- _Your goal_: Please restate, exactly as written, the lines running from the beginning of the material through the line that has "Why this movie was taken" in it.
----
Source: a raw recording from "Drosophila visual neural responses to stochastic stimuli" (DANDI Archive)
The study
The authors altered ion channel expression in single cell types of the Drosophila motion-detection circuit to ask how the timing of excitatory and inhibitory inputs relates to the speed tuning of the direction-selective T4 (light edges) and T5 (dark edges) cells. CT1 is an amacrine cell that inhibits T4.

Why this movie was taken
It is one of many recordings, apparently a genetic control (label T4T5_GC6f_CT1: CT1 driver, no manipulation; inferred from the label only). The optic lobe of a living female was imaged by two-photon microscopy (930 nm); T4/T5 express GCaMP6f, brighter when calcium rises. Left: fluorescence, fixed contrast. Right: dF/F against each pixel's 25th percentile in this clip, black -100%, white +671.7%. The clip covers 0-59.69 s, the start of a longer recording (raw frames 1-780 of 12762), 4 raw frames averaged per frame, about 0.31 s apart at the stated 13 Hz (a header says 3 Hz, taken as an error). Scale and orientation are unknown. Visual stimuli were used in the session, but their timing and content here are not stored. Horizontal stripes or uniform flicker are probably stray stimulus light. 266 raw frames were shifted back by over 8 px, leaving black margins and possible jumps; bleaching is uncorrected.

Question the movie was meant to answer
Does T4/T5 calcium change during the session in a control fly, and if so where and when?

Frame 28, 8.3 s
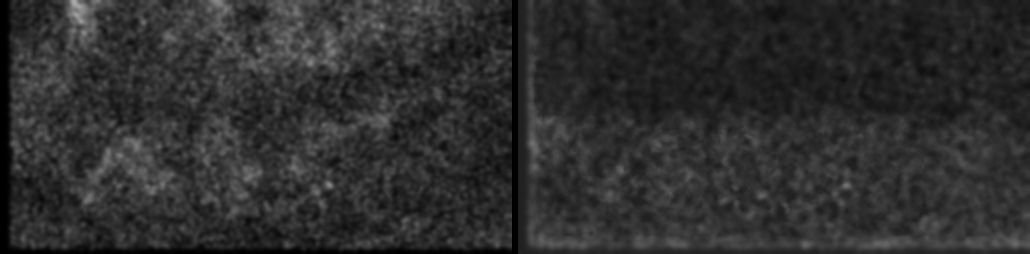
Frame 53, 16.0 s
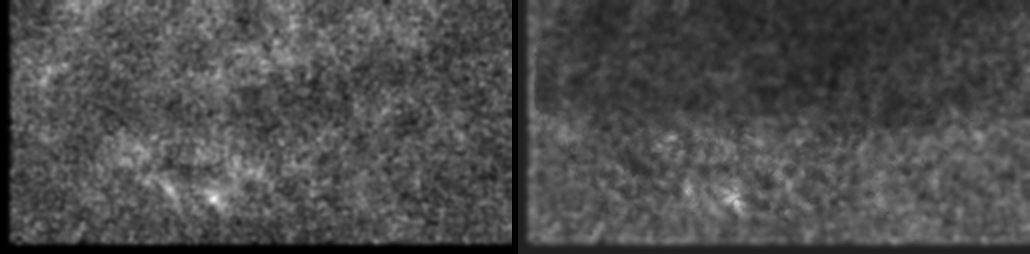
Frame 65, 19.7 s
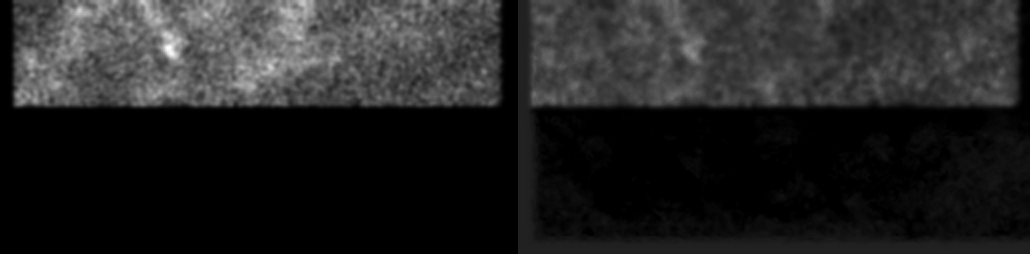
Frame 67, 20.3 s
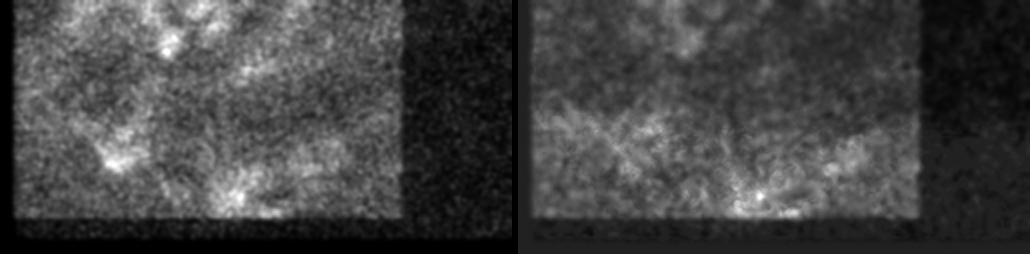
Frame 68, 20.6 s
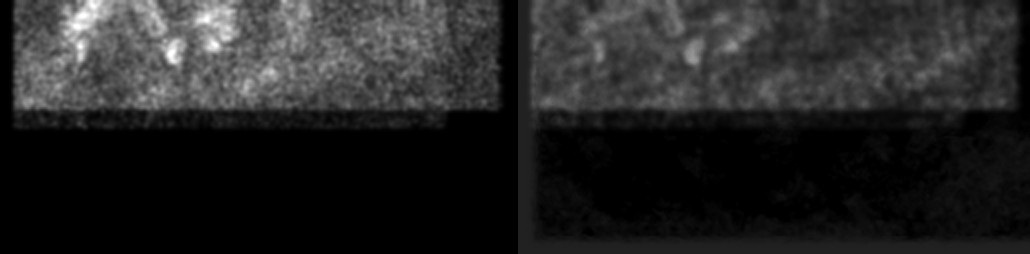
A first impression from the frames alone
Activity makes a hairpin: one row is crossed in one direction, then the second row in the opposite direction, one after the other. Seen: chain at 10.2-10.8 s, V at 11.1 s, near-end group at 11.4-11.7 s, then second-row groups in reverse order until about 13.8 s. The timing constrains the explanation. If the rows were dendrites and terminals of the same cells with mirrored maps, they should light up together with opposite orders. They light up in sequence, with the turnaround at one end. Inference: the rows could be two oppositely tuned lobula plate layers driven by motion one way and then back, or one map folded in the plane and crossed once. Known from other work: lobula plate layers prefer different directions, and some adjacent layers prefer opposite ones. Only one clear hairpin occurs in this clip.

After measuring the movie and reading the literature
Two motion-cell rows answer opposite edge sweeps
In one fly, calcium activity flickers weakly in one row of motion-detecting nerve endings and then runs strongly along a second row; comparison with other flies suggests that the strong run answers a single bright edge moving one way, with the two rows being the already known oppositely tuned layers, while the faint first part, seen once, stays unexplained.

What cannot be tested comes first. There is no stimulus log, and the layers were not mapped. The first leg of the hairpin is two steps in one event: only 2 of 5 strict row-1 patches pass dF 0.4 before frame 38, and the chain stands still for three frames before the V lights. Its direction is therefore not established.

T4 and T5 nerve endings report motion in one direction each and lie in an ordered map of visual space, so a moving edge should light them one after another. The strong second leg does this: 8 of 8 row-2 patches peak left to right in frames 39-45 (rho 0.99, p 0.0005) while row 1 is silent, 0 of 5.

The timetable can be partly inferred. Stray light rises and falls together in the three control flies with the same label (r 0.92-0.94), suggesting bright, dark, bright, dark edges about 12 s apart. In 3 of 5 other flies the order of activity reverses between the two bright periods (rho -0.97, -0.96, -0.81) and the two dark periods (-0.89, -0.92, -0.87). The two tetanus-toxin flies do not show it: one has no reversal, one too few responses. The bright window was narrowed after seeing the data; with a wider one other3 gave 0.03.

In the main fly, row 2 answers the first bright edge (8 of 8 patches, row 1 0 of 5) and row 1 the second (5 of 5, row 2 1 of 8). The dark edges repeat this, 6 of 8 against 1 of 5, then 4 of 5 against 0 of 8. Row 1 runs right to left, though its few patches give only p 0.10. That supports oppositely tuned rows, from one presentation each in one fly. It speaks against a folded map, which should have been crossed in reverse, and the steady rise of stray light speaks against motion forth and back.

Processing could matter in three ways. Averaging four raw frames (0.31 s) could merge or hide steps of the first leg. Motion-shifted frames with lost parts hide its onset at frame 33. The 60 s excerpt leaves one event of each kind. None of these would create the smooth row-2 wave. dF was recomputed from the fluorescence panel, not taken from the display.

Oppositely tuned adjacent layers are established (PMC5582866; PMC8769539). What is left is the weak first leg. An onset response or a local reverse movement is as good an explanation as any. The chain lights again soon after the next brightening, without the V. The source paper could not be opened.

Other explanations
(a) Motion one way and then back within f34-46. For: the literal order. Against: stray light in the main fly rises from 118 (f27) to about 220 (f40-42) and stays flat, with no fall (f44, 142, is a shifted frame), and other2 and other6 show one sweep then. Stray light is not a stimulus log and could miss local motion. About 10%.
(b) One folded map crossed once. Against: with the opposite edge row 2 should run back and then row 1 left to right; instead row 1 runs right to left and 7 of 8 row-2 patches are silent. The row-2 kymograph shows some right-to-left signal in f112-117 (0.7-1.25); strict patches (1 of 8, 0.66) and depth profiles place most of it in row 1. About 5%.
(c) Dendrites and terminals of the same cells with mirrored maps. Against: they should light together; the rows alternate. Below 5%.
(d) First leg only: onset of brightening. For: the chain lights statically again soon after the next onset (f192, 0.73). Against: does not explain V after chain; the V is silent then (0.09). About 40%.
(e) First leg only: local reverse motion (reflection, or fly or brain movement). Untested; about 40%.
(f) Registration or noise. Below 3% for the second leg; about 10% for the first leg's order.

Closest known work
Nearest: PMC5582866 (Haag et al. 2017), opened in passages: T4/T5 project to four lobula plate layers, layer 1 front-to-back, layer 2 back-to-front, 3 upward, 4 downward, highly direction selective within each layer, also for ON and OFF edges. Same: neighbouring compartments with opposite preference. Differs: no wave along two rows described in the passages read.

PMC8769539 (Sci Adv 2022), opened in passages: GCaMP6f in T4/T5 terminals, ON and OFF edges across the full screen, retinotopy, adjacent layers oppositely tuned. Differs: tuning maps, not time order within a trial.

PMC5047565 (PLoS One 2016), opened in passages: direction-specific regions of T4/T5 terminals, gratings. Differs: no time order along a layer in the passages read.

Left as new: only the weak first leg, seen once. PMC7069908 and PMC6338461 seen as search results only.

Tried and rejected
Registration drift. Folded map and mirrored dendrite-terminal pair. Planar direction fits: weak in the main fly's dark 1 and light 2 windows (R2 0.03, 0.12) and with inconsistent angles, so replaced by row patches and rank order. Early-phase test in other flies: insensitive in other2 and other3, where quiet windows pass threshold in 33 and 69 blocks; in other6 only 16 early blocks (quiet 2). It is not counted as absence.

Not possible here: stimulus log, full 13 Hz traces, later frames, receptive-field and direction mapping of each row.
----
- _Output for this task_:
Source: a raw recording from "Drosophila visual neural responses to stochastic stimuli" (DANDI Archive)
The study
The authors altered ion channel expression in single cell types of the Drosophila motion-detection circuit to ask how the timing of excitatory and inhibitory inputs relates to the speed tuning of the direction-selective T4 (light edges) and T5 (dark edges) cells. CT1 is an amacrine cell that inhibits T4.

Why this movie was taken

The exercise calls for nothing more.